Everything’s better in the Forest of Arden.
And though the characters in PlayMakers Repertory Company’s current production of “As You Like It” seem loath to enter this mystical forest, the play improves when the action and actors leave the stiff world of the court and open the gates to the woodlands beyond.
In this play, a classic Shakespearean comedy of banished brothers, forlorn lovers and mistaken identity, the plot waits off in the wings as characters engage in complex battles of verbal wit.
It was surprising that early dialogues lacked energy and emotional subtlety.
Marianne Miller’s Rosalind and her sidekick, Alice Whitley’s Celia, were often stale. In the middle of an open stage and armed with only Shakespeare’s language, the women had trouble carrying the scene in an immense space.

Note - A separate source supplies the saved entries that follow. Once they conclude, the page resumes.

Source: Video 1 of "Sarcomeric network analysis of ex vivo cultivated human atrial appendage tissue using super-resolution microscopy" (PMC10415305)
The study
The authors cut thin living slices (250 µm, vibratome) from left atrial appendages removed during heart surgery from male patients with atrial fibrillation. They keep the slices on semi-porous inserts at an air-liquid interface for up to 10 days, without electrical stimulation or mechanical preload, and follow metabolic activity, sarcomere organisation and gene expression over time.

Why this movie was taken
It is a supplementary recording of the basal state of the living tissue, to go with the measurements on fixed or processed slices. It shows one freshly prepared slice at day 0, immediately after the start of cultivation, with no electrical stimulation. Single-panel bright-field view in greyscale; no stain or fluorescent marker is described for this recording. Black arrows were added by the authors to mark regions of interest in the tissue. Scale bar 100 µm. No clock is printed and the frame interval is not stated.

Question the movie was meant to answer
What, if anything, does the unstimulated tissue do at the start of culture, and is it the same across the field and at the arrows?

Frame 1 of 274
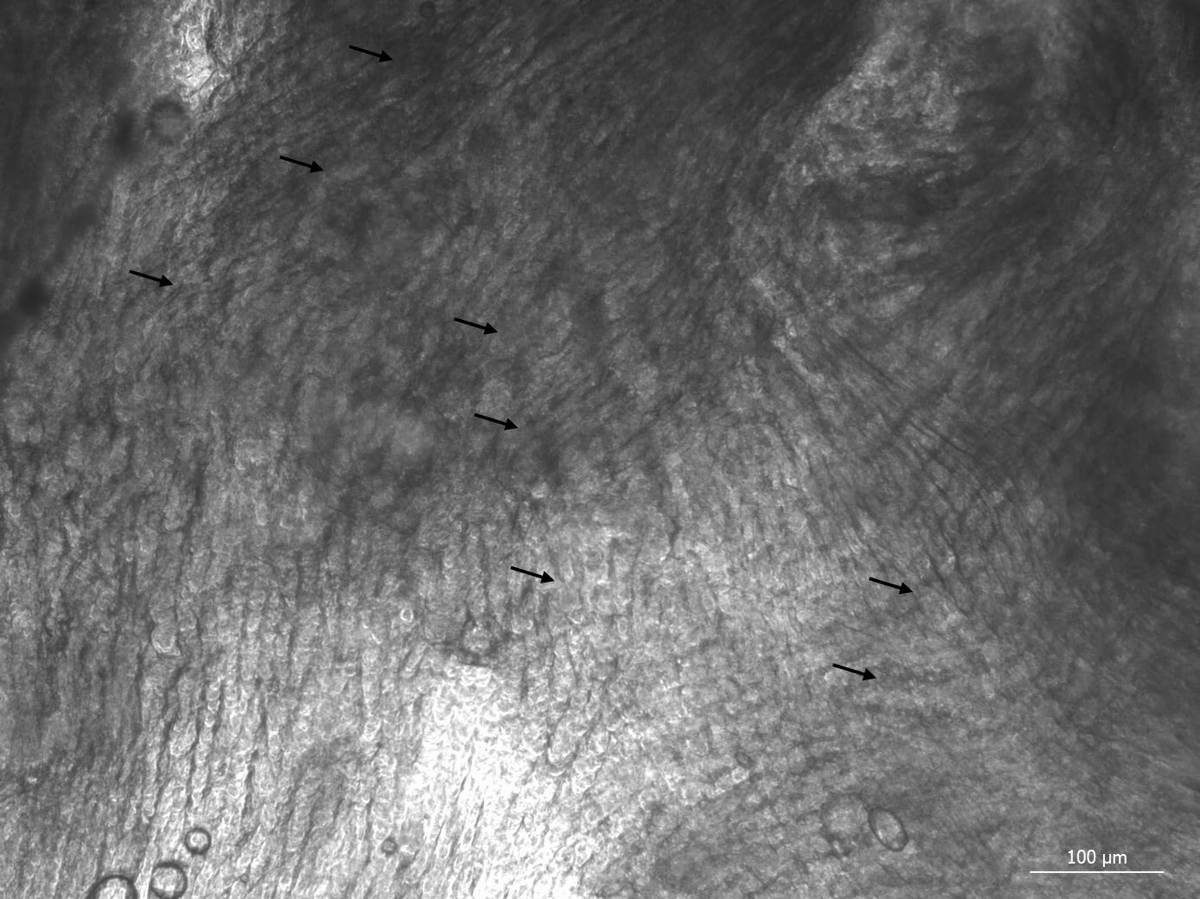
This is working atrial muscle from a fibrillating human heart, still alive as a thin slice but cut off from its pacemaker, nerves, blood flow and normal stretch. Its cardiomyocytes lie in branching strands within collagen, alongside fibroblasts and vessels. Normally, an action potential passes between myocytes through gap junctions; calcium entering through L-type channels triggers more release from the sarcoplasmic reticulum through ryanodine receptors, and sarcomeres shorten until the calcium is pumped away.

Atrial working myocytes usually wait for an incoming impulse, so without pacing a healthy sheet could stay quiet. In other studies, however, myocytes from fibrillating atria often leak calcium from their stores, and cutting can overload damaged cells. The movie therefore tests whether the slice moves by itself, and whether cells act together, as a coupled tissue would, or separately.

The muscle still keeps its layered architecture: strands run roughly parallel in one region, sweep obliquely in another and fan around a curved boundary, as expected where atrial bundles cross. Darker areas are probably thicker or denser tissue. The eight arrows span several of these fibre directions, with no obvious structural difference at their tips. Intact texture does not prove viability, and one unlabelled frame cannot distinguish resting from contracting cells.

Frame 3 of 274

The saving grace of the first act’s court scenes came in a realistic stage fight between Derrick Ledbetter’s Orlando and Brett Bolton’s Charles, as booming falls and painful-looking strangling drew much-needed attention in the Paul Green Theatre.
As the play moved from a strained drama to a frivolous comedic flight, characters and spectators alike awakened.
The set’s marble-sheen green floor and receding trees were continuously filled with boisterous performances.
As court fool Touchstone, Jimmy Kieffer exploited his character’s jocular potential.